Please print only the top portion of the entries below, ending with the line that contains "Why this movie was taken", exactly as written.

---- Input material

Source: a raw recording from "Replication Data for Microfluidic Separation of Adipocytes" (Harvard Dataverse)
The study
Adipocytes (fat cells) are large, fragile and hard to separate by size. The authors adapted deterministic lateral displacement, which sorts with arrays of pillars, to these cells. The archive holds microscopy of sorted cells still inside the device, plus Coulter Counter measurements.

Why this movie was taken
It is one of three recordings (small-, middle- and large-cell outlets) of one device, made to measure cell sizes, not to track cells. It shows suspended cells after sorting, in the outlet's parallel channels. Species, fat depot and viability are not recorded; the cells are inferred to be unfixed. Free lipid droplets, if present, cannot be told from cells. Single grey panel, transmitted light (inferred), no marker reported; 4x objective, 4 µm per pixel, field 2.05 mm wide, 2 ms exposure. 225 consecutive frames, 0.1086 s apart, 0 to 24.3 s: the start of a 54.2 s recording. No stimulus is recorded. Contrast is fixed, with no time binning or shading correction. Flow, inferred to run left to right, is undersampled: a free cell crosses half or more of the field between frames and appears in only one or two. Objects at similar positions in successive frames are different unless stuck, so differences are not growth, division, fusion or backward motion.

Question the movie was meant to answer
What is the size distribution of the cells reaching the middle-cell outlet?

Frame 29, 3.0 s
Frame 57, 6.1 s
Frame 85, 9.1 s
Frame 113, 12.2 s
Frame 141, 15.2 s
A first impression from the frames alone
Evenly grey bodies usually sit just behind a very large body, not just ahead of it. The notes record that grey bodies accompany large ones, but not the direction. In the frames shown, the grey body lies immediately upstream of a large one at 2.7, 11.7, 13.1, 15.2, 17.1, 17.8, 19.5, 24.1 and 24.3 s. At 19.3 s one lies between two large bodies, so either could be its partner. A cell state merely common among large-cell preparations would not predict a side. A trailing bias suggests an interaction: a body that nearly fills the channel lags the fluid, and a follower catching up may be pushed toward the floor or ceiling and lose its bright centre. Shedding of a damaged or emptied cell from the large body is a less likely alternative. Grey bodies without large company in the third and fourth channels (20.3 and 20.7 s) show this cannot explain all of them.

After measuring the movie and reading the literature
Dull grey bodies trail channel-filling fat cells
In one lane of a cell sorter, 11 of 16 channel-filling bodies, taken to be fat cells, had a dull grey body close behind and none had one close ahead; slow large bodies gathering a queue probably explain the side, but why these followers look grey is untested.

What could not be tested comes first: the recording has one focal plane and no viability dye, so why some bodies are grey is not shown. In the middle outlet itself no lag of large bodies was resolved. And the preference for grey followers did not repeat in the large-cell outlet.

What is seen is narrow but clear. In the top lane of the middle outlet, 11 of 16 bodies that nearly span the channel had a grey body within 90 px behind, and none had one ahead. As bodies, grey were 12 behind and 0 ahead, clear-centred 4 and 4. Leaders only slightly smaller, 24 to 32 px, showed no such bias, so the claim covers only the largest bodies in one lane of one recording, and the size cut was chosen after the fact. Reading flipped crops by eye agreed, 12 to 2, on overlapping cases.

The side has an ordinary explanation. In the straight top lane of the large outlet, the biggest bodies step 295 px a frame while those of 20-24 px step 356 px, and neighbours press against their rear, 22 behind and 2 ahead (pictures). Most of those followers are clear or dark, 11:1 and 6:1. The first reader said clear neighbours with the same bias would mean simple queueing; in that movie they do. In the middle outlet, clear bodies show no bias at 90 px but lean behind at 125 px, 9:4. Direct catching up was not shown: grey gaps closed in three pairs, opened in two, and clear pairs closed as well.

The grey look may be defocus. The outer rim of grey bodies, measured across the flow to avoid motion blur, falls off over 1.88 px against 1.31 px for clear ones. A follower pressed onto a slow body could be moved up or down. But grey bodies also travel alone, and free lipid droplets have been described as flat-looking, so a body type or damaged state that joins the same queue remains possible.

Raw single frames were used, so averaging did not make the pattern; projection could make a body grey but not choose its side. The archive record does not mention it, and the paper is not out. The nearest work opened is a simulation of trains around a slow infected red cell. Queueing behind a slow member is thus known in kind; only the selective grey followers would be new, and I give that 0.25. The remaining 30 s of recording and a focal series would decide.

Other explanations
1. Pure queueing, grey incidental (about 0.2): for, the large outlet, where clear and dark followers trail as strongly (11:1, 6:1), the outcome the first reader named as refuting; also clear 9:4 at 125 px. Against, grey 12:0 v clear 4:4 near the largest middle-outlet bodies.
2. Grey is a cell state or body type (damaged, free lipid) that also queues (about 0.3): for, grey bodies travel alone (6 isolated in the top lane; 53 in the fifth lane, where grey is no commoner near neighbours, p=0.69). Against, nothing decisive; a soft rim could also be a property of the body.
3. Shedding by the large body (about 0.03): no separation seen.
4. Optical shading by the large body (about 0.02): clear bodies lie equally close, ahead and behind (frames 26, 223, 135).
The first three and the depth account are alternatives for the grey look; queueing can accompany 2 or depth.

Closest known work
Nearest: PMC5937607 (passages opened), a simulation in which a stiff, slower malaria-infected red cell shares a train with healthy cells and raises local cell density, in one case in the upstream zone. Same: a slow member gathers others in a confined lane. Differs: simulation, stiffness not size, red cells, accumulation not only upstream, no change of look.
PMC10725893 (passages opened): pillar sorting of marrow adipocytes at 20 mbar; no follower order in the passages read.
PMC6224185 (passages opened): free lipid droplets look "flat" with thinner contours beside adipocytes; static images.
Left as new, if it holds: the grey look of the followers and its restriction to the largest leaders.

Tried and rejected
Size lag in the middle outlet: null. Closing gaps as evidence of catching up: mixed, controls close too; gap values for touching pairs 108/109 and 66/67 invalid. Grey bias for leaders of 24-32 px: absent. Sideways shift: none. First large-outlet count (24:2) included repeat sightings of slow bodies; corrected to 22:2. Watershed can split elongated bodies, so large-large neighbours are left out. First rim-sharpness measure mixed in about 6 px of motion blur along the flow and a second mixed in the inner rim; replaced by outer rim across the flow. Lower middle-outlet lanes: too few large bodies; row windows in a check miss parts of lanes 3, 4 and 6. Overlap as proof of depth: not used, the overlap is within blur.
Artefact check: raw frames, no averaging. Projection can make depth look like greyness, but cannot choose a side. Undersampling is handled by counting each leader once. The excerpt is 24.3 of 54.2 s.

--------

_Task answer_:
Source: a raw recording from "Replication Data for Microfluidic Separation of Adipocytes" (Harvard Dataverse)
The study
Adipocytes (fat cells) are large, fragile and hard to separate by size. The authors adapted deterministic lateral displacement, which sorts with arrays of pillars, to these cells. The archive holds microscopy of sorted cells still inside the device, plus Coulter Counter measurements.

Why this movie was taken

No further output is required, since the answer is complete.